**Task requirements**
Taking the line that contains "Frame 25, 04:00" as the start and the last line of the data as the end, repeat exactly every line in that span, but no pictures.

**Supplied records**

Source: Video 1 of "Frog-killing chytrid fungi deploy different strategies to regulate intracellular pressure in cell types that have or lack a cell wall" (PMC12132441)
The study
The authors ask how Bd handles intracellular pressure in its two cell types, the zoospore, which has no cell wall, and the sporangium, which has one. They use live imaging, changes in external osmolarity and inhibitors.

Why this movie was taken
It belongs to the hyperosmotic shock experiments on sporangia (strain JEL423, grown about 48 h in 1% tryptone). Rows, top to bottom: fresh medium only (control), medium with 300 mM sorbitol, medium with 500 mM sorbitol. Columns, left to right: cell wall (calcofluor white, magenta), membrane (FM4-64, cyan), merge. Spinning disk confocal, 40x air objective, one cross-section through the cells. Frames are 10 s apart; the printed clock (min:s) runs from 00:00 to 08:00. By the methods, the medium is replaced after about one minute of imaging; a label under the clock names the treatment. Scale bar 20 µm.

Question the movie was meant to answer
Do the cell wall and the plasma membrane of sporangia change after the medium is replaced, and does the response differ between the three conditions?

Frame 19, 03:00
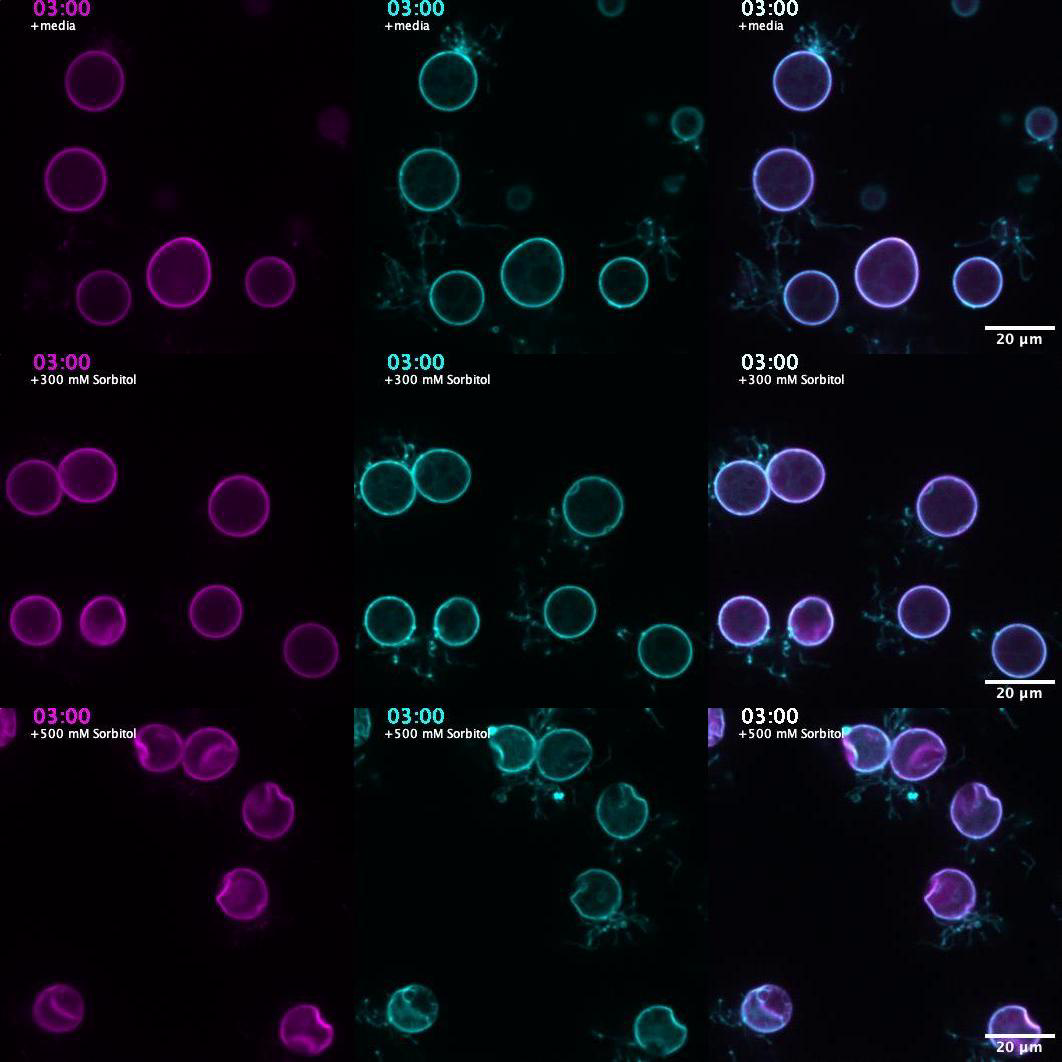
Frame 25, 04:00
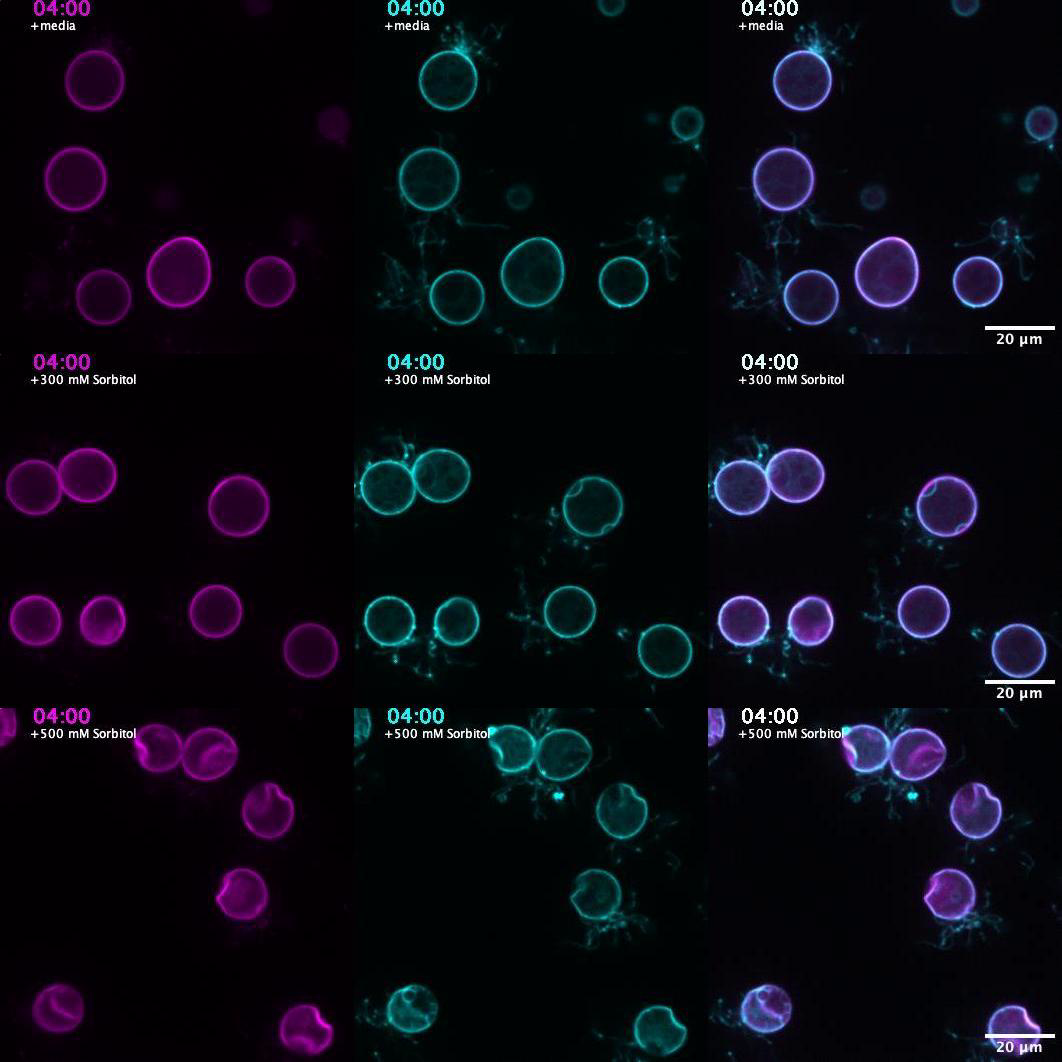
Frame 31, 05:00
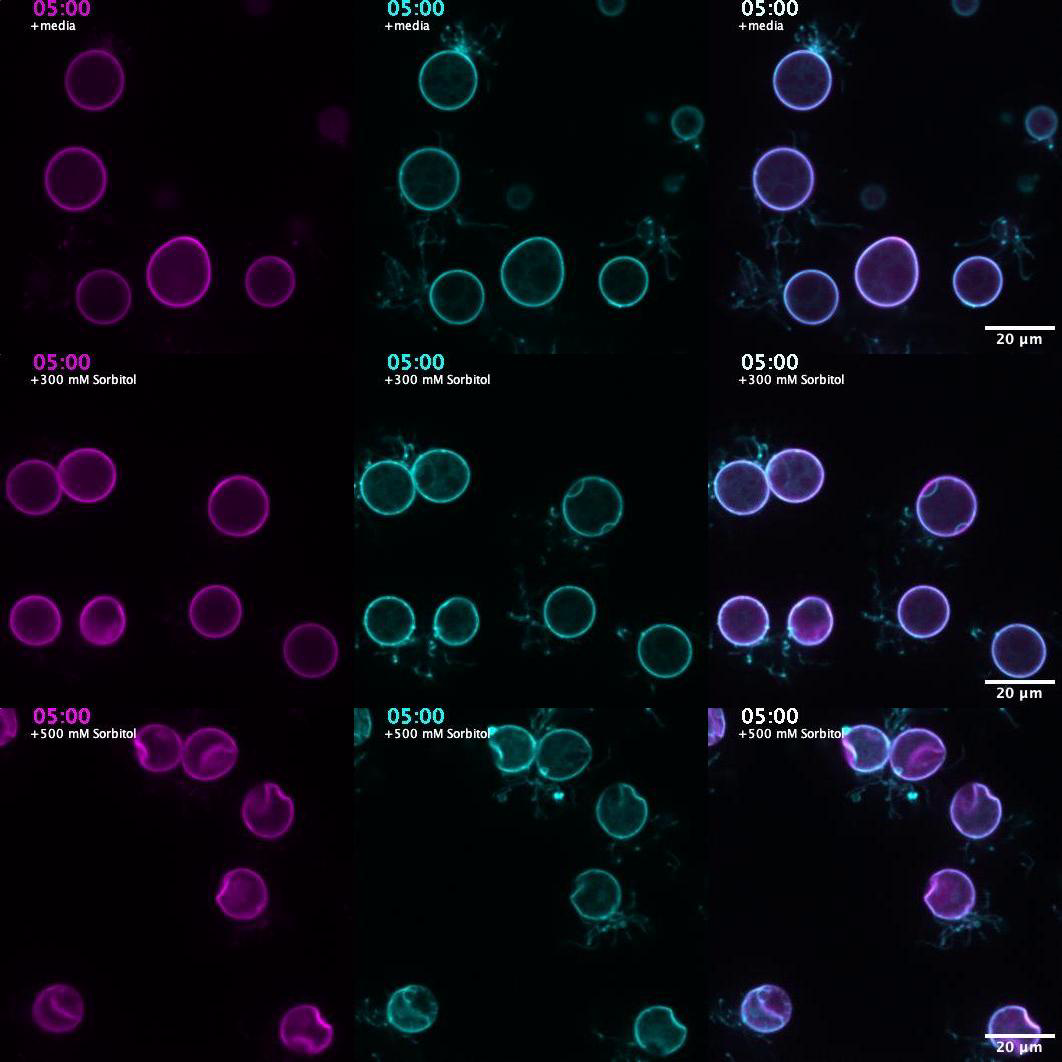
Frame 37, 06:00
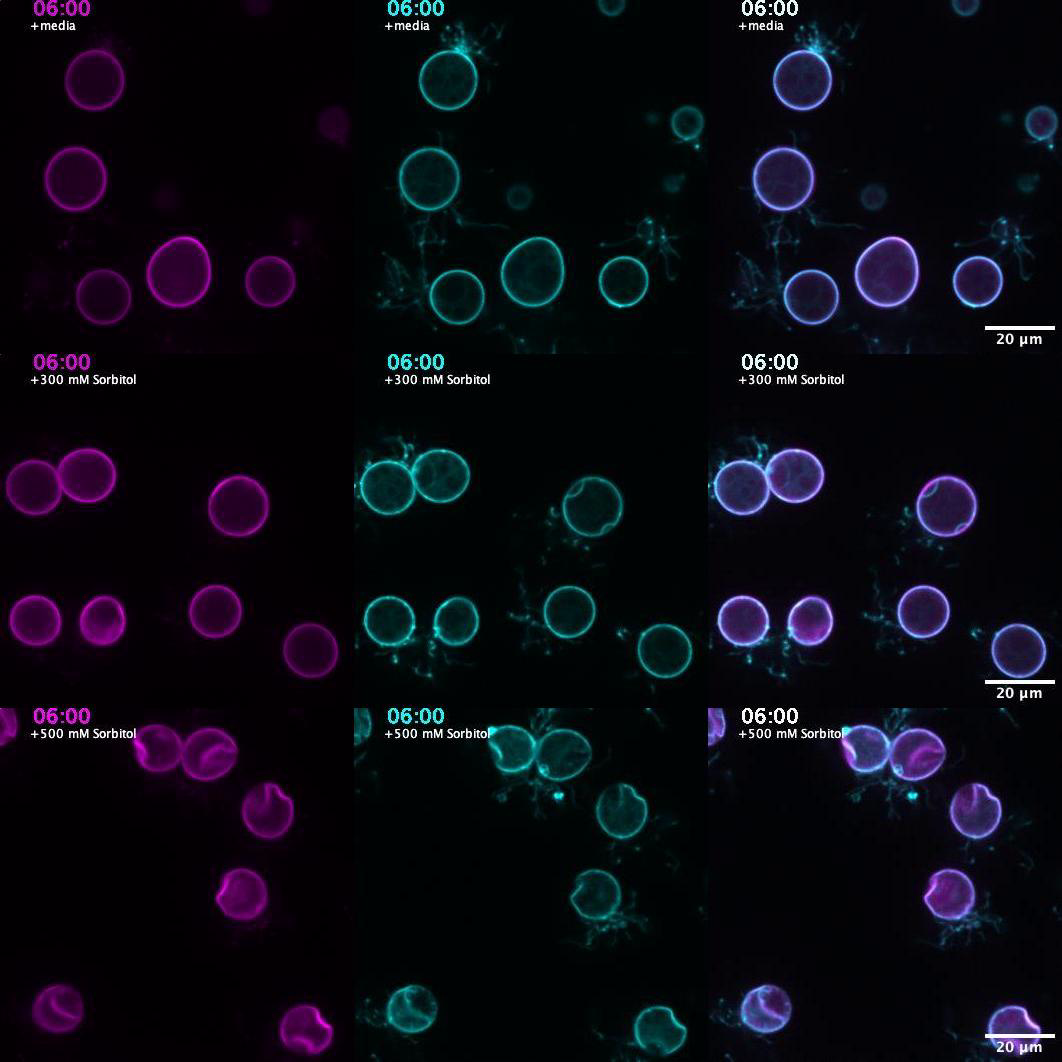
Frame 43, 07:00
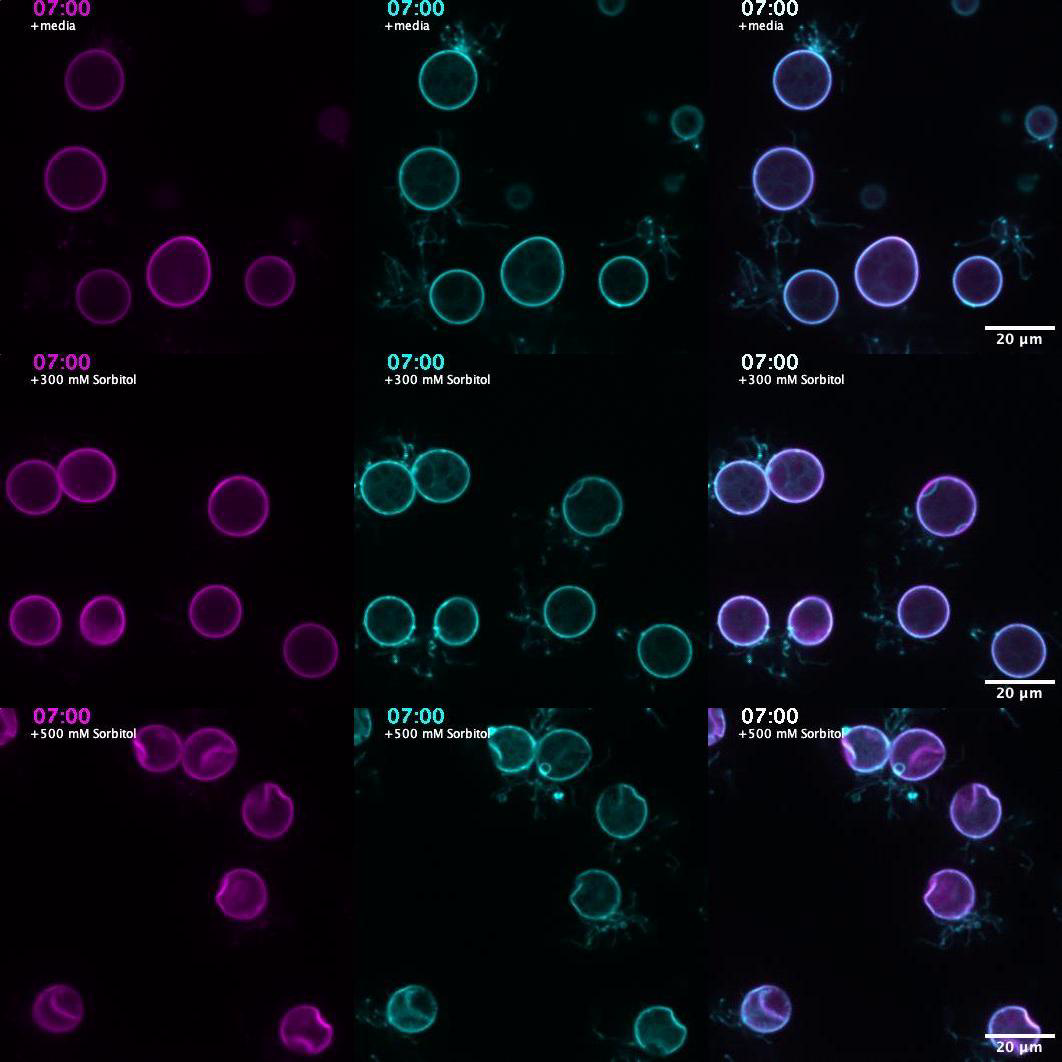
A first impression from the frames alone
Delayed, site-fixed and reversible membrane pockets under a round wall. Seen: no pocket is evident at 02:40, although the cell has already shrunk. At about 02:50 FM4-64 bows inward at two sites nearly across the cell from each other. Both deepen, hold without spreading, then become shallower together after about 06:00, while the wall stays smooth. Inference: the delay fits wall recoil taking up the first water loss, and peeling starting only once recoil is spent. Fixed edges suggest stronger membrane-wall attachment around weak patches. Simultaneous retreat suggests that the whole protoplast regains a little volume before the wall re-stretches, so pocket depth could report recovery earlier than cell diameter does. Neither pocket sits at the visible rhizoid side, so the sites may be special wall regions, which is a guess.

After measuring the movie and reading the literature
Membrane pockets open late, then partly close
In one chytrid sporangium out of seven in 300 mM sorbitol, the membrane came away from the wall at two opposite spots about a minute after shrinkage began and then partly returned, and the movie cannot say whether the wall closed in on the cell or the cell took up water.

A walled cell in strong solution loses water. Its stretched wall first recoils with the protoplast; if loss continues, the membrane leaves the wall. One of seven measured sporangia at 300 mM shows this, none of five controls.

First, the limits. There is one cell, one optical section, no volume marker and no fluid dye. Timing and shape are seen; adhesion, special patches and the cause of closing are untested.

**Output below**
Frame 25, 04:00
Frame 31, 05:00
Frame 37, 06:00
Frame 43, 07:00
A first impression from the frames alone
Delayed, site-fixed and reversible membrane pockets under a round wall. Seen: no pocket is evident at 02:40, although the cell has already shrunk. At about 02:50 FM4-64 bows inward at two sites nearly across the cell from each other. Both deepen, hold without spreading, then become shallower together after about 06:00, while the wall stays smooth. Inference: the delay fits wall recoil taking up the first water loss, and peeling starting only once recoil is spent. Fixed edges suggest stronger membrane-wall attachment around weak patches. Simultaneous retreat suggests that the whole protoplast regains a little volume before the wall re-stretches, so pocket depth could report recovery earlier than cell diameter does. Neither pocket sits at the visible rhizoid side, so the sites may be special wall regions, which is a guess.

After measuring the movie and reading the literature
Membrane pockets open late, then partly close
In one chytrid sporangium out of seven in 300 mM sorbitol, the membrane came away from the wall at two opposite spots about a minute after shrinkage began and then partly returned, and the movie cannot say whether the wall closed in on the cell or the cell took up water.

A walled cell in strong solution loses water. Its stretched wall first recoils with the protoplast; if loss continues, the membrane leaves the wall. One of seven measured sporangia at 300 mM shows this, none of five controls.

First, the limits. There is one cell, one optical section, no volume marker and no fluid dye. Timing and shape are seen; adhesion, special patches and the cause of closing are untested.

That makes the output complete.